■ Exercise goal
Below this line are records; write out exactly the lines from the one containing "Frame 6, 1.0 s" through the one containing "Pyramidal populations fire", with the pictures left out.

■ Supplied records
###
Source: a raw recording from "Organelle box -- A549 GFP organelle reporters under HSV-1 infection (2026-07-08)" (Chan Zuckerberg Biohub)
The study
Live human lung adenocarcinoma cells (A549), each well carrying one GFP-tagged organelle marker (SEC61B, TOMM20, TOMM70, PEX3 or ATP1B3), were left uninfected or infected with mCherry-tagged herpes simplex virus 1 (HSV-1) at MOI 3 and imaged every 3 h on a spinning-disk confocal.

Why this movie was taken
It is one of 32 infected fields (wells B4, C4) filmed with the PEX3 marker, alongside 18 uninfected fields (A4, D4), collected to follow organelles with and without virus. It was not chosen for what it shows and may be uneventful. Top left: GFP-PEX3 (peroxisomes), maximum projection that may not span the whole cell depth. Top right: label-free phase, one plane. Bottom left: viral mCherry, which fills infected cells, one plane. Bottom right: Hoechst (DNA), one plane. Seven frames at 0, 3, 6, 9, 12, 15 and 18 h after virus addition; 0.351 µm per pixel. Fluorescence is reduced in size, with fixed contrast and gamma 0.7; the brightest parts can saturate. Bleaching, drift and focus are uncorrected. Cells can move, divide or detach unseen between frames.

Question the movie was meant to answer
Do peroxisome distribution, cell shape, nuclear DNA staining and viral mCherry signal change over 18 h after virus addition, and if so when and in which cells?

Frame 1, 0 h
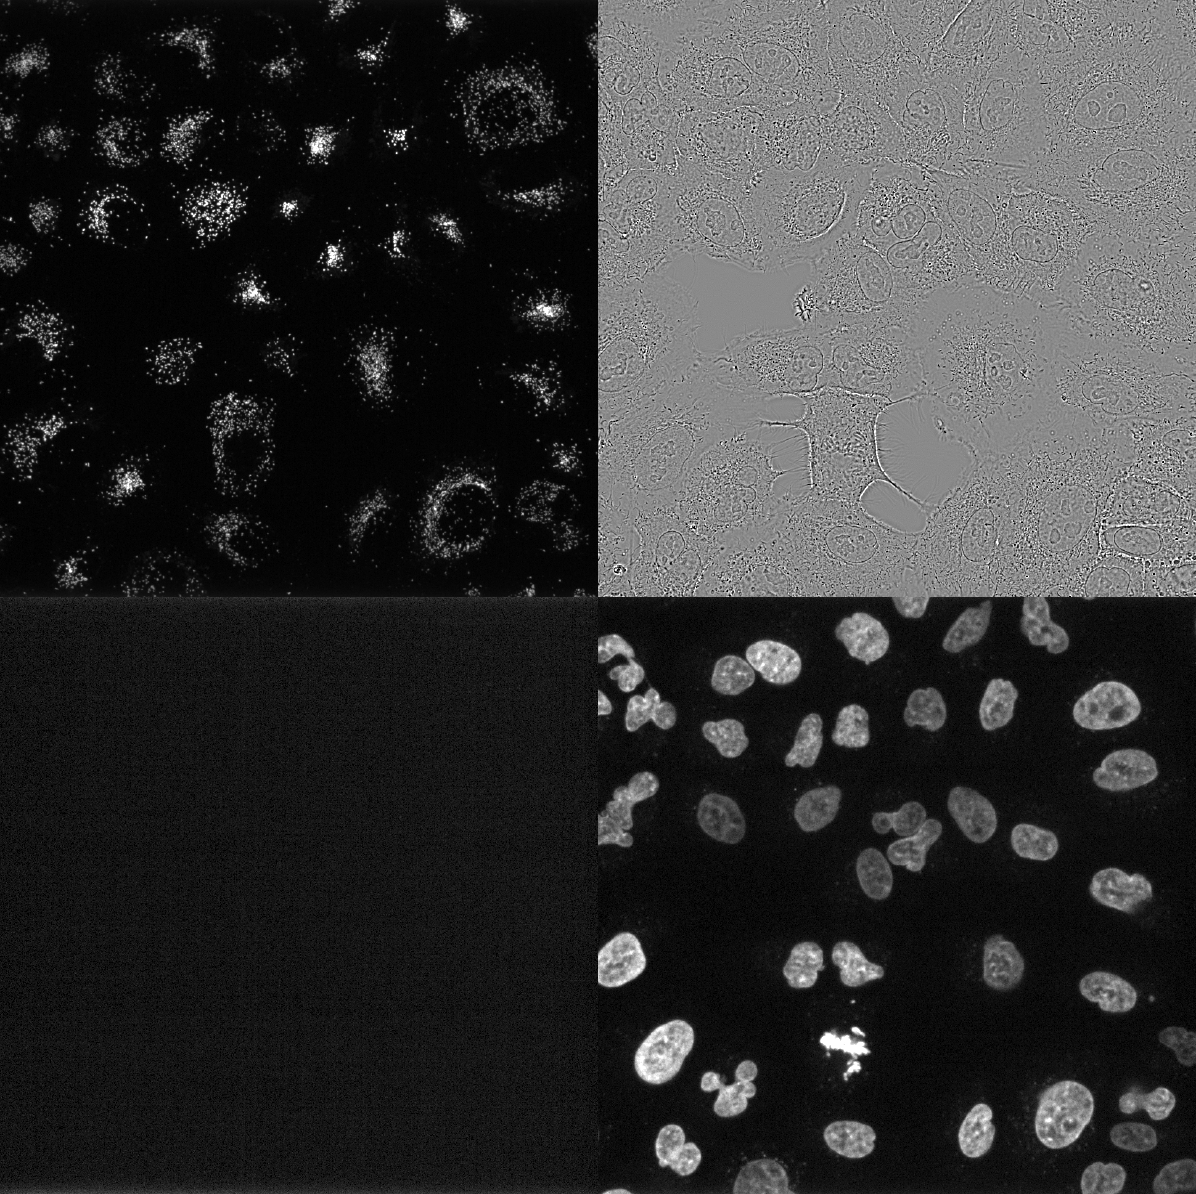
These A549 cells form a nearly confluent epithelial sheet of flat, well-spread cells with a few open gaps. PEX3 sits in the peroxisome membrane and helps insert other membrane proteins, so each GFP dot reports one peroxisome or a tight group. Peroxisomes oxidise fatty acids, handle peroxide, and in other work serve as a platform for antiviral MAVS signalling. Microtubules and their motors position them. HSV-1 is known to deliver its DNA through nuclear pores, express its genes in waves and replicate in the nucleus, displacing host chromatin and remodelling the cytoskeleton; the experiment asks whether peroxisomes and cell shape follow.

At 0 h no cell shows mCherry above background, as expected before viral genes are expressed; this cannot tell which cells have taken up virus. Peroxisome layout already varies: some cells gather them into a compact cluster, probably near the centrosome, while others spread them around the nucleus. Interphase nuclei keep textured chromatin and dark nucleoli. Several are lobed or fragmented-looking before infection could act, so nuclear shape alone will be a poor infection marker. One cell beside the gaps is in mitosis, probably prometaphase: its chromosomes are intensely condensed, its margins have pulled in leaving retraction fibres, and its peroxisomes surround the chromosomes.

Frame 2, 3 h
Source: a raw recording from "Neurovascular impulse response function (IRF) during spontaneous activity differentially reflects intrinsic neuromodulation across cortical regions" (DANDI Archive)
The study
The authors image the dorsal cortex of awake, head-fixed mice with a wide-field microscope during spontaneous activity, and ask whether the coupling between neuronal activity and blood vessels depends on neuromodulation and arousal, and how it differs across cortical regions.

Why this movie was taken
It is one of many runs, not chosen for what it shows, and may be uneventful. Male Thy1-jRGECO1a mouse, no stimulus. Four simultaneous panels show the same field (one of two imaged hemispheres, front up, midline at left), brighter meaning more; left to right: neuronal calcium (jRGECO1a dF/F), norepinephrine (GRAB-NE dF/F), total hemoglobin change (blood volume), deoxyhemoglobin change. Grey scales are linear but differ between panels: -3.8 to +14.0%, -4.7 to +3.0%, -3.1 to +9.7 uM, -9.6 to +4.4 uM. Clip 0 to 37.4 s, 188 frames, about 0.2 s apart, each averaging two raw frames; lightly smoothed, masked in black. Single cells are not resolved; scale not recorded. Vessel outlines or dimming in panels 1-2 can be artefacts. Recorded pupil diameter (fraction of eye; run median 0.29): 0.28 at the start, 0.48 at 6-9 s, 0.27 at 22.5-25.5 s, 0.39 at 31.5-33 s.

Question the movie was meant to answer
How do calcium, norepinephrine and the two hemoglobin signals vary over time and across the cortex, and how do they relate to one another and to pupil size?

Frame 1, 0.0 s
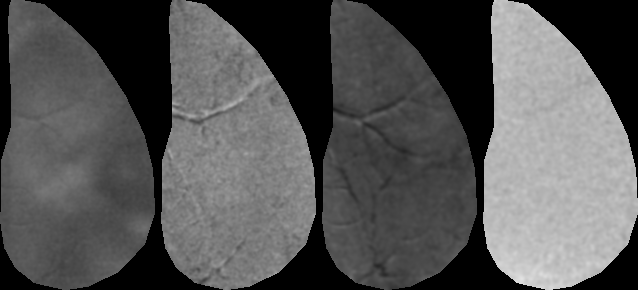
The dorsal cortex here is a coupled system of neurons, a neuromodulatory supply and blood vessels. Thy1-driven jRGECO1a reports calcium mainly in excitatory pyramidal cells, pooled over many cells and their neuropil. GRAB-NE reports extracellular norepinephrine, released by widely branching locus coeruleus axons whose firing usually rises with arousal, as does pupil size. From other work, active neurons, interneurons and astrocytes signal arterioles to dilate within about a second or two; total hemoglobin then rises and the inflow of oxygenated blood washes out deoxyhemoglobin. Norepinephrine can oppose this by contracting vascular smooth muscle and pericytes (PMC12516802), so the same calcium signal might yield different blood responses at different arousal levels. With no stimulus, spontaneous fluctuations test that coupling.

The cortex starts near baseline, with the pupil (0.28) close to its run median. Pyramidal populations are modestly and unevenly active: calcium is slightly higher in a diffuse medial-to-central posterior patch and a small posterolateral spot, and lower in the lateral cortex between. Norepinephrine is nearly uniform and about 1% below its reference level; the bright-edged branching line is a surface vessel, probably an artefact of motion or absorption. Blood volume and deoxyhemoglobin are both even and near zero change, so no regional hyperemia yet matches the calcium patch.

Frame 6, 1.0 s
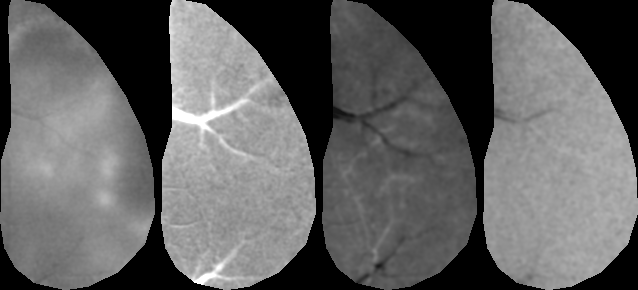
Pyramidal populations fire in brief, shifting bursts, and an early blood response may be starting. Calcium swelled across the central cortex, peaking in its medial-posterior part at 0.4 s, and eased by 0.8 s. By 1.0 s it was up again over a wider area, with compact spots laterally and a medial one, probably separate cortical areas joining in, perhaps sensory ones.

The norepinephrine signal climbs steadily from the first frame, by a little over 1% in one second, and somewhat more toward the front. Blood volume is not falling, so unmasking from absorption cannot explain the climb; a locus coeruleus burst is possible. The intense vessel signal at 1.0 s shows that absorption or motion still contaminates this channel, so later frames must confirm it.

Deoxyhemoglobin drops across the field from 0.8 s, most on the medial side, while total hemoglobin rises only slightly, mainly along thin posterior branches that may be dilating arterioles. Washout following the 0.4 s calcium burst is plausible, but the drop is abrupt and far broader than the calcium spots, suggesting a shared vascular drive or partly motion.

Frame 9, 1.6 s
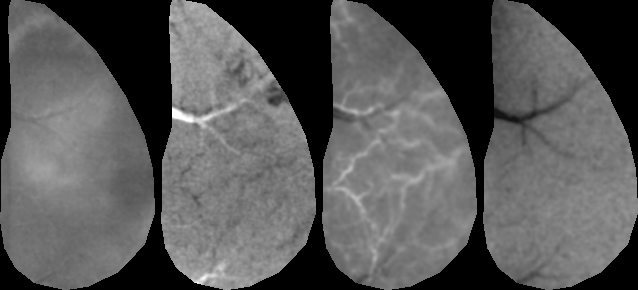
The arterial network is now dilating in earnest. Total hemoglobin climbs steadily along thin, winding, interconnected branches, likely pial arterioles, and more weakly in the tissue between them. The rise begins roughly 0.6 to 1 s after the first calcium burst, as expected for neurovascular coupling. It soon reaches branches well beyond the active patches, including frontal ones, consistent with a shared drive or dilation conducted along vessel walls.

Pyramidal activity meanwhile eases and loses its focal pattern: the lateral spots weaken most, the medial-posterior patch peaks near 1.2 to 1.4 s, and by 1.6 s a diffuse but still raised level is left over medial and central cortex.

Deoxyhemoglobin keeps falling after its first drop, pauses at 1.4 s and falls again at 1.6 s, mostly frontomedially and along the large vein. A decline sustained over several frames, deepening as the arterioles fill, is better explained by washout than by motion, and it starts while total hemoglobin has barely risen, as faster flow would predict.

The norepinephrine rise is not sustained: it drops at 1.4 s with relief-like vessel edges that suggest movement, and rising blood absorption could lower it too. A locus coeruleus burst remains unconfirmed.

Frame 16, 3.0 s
###
■ Task answer
Frame 6, 1.0 s
Pyramidal populations fire in brief, shifting bursts, and an early blood response may be starting. Calcium swelled across the central cortex, peaking in its medial-posterior part at 0.4 s, and eased by 0.8 s. By 1.0 s it was up again over a wider area, with compact spots laterally and a medial one, probably separate cortical areas joining in, perhaps sensory ones.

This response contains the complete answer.